- Flag
- Country: Ethiopia
- Region: Amhara
- Zone: South Wollo

Area
- • Total: 1,437.30 km^{2} (554.94 sq mi)

Population (2012 est.)
- • Total: 156,940
- • Density: 109.19/km^{2} (282.80/sq mi)

= Mehal Sayint =

Mehal Sayint (Amharic: መኻል ሣይንት)s one of the woredas in the Amhara Region of Ethiopia. It is named after the historic district of Sayint. Part of the Debub Wollo Zone, Mehal Sayint is bordered on the south by Debre Sina, and on the north and east by Sayint. Mehal Sayint was separated from Sayint.

==Demographics==
A 2012 estimate puts the population at 156,940. This gives a population density of 109.19 people per square kilometer (282.80 people per square mile), given its area of 1,473.30 square kilometers (554.94 square miles), much lower than the South Wollo Zone average of 161.49 people per square kilometer (418.56 people per square mile).

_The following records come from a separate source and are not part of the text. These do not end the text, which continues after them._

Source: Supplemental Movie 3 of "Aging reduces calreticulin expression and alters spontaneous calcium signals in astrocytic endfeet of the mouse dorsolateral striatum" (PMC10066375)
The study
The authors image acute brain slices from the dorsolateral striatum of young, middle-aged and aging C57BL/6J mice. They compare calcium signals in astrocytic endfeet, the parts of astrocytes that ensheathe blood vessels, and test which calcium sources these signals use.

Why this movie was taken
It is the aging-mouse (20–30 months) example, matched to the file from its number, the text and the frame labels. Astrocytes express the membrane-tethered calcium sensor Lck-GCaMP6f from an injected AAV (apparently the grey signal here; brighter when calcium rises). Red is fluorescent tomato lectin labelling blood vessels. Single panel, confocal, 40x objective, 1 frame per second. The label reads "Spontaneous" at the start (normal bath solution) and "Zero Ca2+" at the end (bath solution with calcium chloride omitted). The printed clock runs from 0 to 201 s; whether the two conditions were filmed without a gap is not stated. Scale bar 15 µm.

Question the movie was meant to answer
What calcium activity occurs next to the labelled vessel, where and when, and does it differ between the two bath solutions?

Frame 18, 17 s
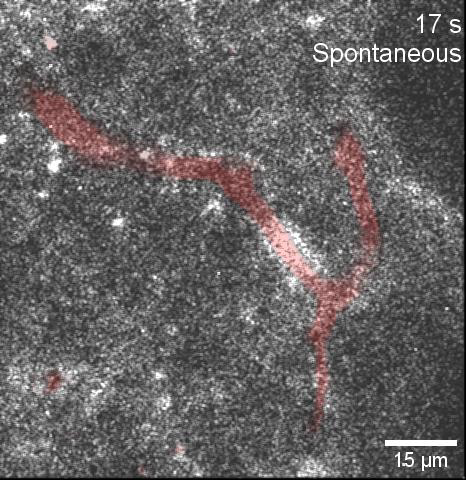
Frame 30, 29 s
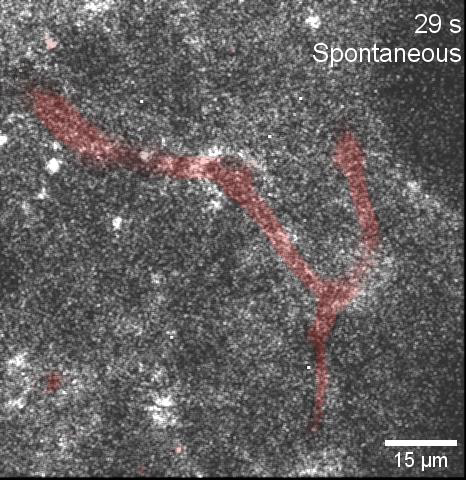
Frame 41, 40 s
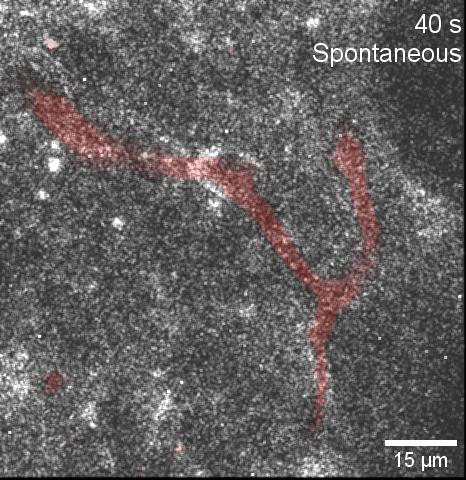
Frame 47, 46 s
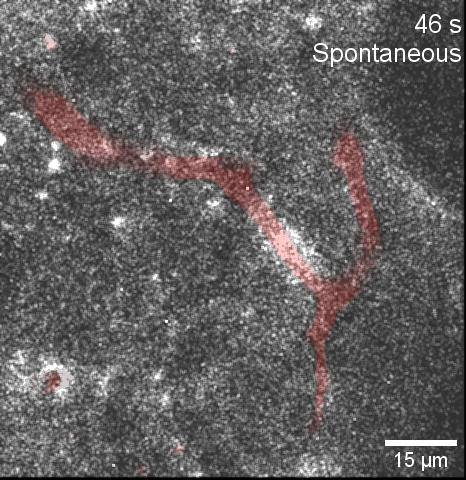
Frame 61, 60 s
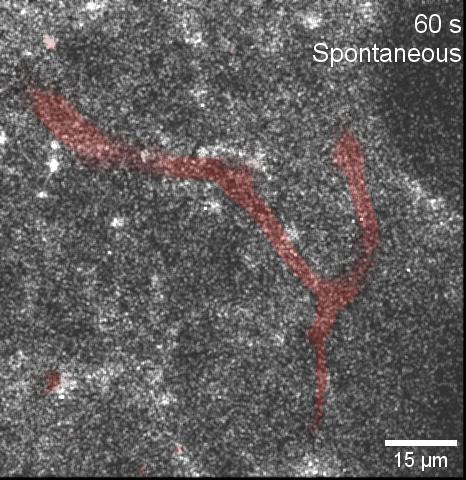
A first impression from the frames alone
Two distant endfoot pairs seem to fire in near-coincidence: limb with cross-cut vessel, and bend with middle stem. By the noted onsets, every full limb onset (16, 45, 75, 164 s) falls within about 1–5 s of a cross-cut vessel onset (12, 44, 70, 167 s). Middle-stem onsets (8, 35, 75, 129, 200 s) all fall within about 10 s of a bend event (high at 0, then 29, 65, 130, 195 s), while the intervening limb is often quiet. The notes treated the 44–45 s pairing as coincidence, but it repeats, including in zero calcium. This could reflect endfeet of one astrocyte contacting two vessels, a gap-junction subnetwork or shared neuromodulatory input. The leader changes (cross-cut first in normal bath, limb first at 164 s), which suits common drive better than a one-way wave. Exceptions are the cross-cut event near 123 s and the bend event near 96 s. The pairing was found post hoc, and similar roughly 30 s intervals could produce it by chance.

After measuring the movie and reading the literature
Distant endfoot pairing not separable from chance
In one slice of aged mouse brain, all four calcium events at one vessel segment began within 6 seconds of an event at another vessel 55 µm away, but so few events, chosen from so many possible pairs, cannot be told from chance.

The tests that would establish coupling either came out against it or cannot be run. Surrogate tests do not pass after correction; a longer recording, single-cell fills and gap-junction block are not available. The same surrogate test has little power for loose coupling, so the verdict is "not shown", not "excluded".

What is seen is clear. In this one field, discrete calcium events hug the vessel at each site, rising 0.2 to 1.3 of baseline against a few percent in the surrounding tissue. Four limb events begin at 16, 44, 75 and 163 s; cross-cut events begin at 11, 44, 69 and 166 s. So 4 of 4 limb events have a partner within 6 s, with a changing leader, as the first reader said. But only 4 of 6 cross-cut events have a limb partner. Only one paired event falls in the calcium-free half.

The second pair is poorer. Five of seven stem onsets fall within 10 s of a bend onset; those at 4.5 and 167 s do not, and two of the five matches are a bump on the splice and a truncated final event. Dropping those gives p = 0.29.

For limb and cross-cut, shifting one site against the other gives p = 0.02-0.04. These pairs were chosen after looking at many. Corrected, p is 0.38-0.40 for five sites, 0.26 without weak events, 0.175 for the reader's four sites and 0.16 for the reader's own times. Both pairs together reach 0.07 on the reader's list, 0.17-0.37 on measured onsets. A wide cross-cut box gives 0.23. Two halves of one limb endfoot pass easily. Simulated coupling with 1 s jitter would nearly always be found, with 2 s jitter 60-79% of the time, but with 4 s jitter only 9-18%.

None of four other movies offered a scorable pair 50 µm or more apart, so there is neither repeat nor control.

Chance is the best reading, at about 70%. Clustered activity across many sites is second: bursts near 63-75 and 162-167 s involve most sites. A shared astrocyte, network or common drive is wholly untested.

The source paper scores sites separately and averages per vessel; no passage or figure examined addresses timing between them. Its Reporting Summary was unreadable. Synchronous slow oscillations in a repeated subset of cells are already published for striatal slices, and evoked endfoot signals have been described as asynchronous. The remainder, pairing of endfeet on separate vessels, is not established here.

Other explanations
1. Loose field-wide co-activation (about 18%). For: clusters at 63-75 s (stem, bend, arm, cross-cut, limb) and 162-167 s (arm, limb, cross-cut, stem); arm-cross and arm-stem correlations (p 0.05-0.06 in one measure each) are near limb-cross (0.04-0.06), so a link would not be specific to the two pairs; striatal slice synchrony is published. Against: nothing survives correction; bend and limb are out of phase.
2. One astrocyte on both vessels, or a gap-junction subnetwork (about 8%). For: 44 s pair is simultaneous; change of leader. Against: 3-6 s lags in 3 of 4 events; no connecting process seen. Needs cell fills and blockers; neither can be run here.
3. One-way wave (about 3%). Against: leader changes; corridor silent, though only the straight path in one focal plane was tested.
4. Imaging artefact such as focus or brightness steps (about 1%). Against: background changes 2-4% and sites are out of phase.

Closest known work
PMC3893197 (opened), nearest: acute striatal slices; slow spontaneous Ca2+ oscillations in putative neurons and astrocytes are synchronous above a Monte Carlo chance level, a specific population joins repeatedly, TTX reduces it. Same: striatum, slice, slow spontaneous events, repeated co-activation of a subset. Differs: cell-level, not endfeet; several slices; no zero-calcium pairing. Left as new, only if real: the same between endfeet on separate vessels.
PMC7758506 (opened): awake cortex; whisker-evoked endfoot Ca2+ is heterogeneous and described as asynchronous across astrocytes in one field. Points towards independence; evoked and cortical.
PMC12204480 (opened): in vivo soma-pair correlation falls with distance in control mice; the pairwise analysis is of somas, not endfeet.
PMC10066375: source, opened.
PMC4632942: abstract opening only, not opened.

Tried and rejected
Level and onset correlations, zero-lag tested and lag search described only; pairwise onset tests; correction over all pairs, corridor kymograph, pixel correlation maps; alternative boxes; exclusion of weak and edge events, four-site and reader's-list corrections, joint two-pair test, corrected power; traces from three other movies and Movie 7. The earlier 0.998 power was for an uncorrected threshold and 2 s jitter and is replaced by a check. No distant pair survived; not run because impossible here: full 10 min recording, cell fills, gap-junction block.

Based on the 2007 national census conducted by the Central Statistical Agency of Ethiopia (CSA), this woreda has a total population of 73,432, of whom 36,369 are men and 37,063 women. The majority of the inhabitants said they practiced Ethiopian Orthodox Christianity, with 96.19% reporting that as their religion, while 3.79% of the population were Muslim.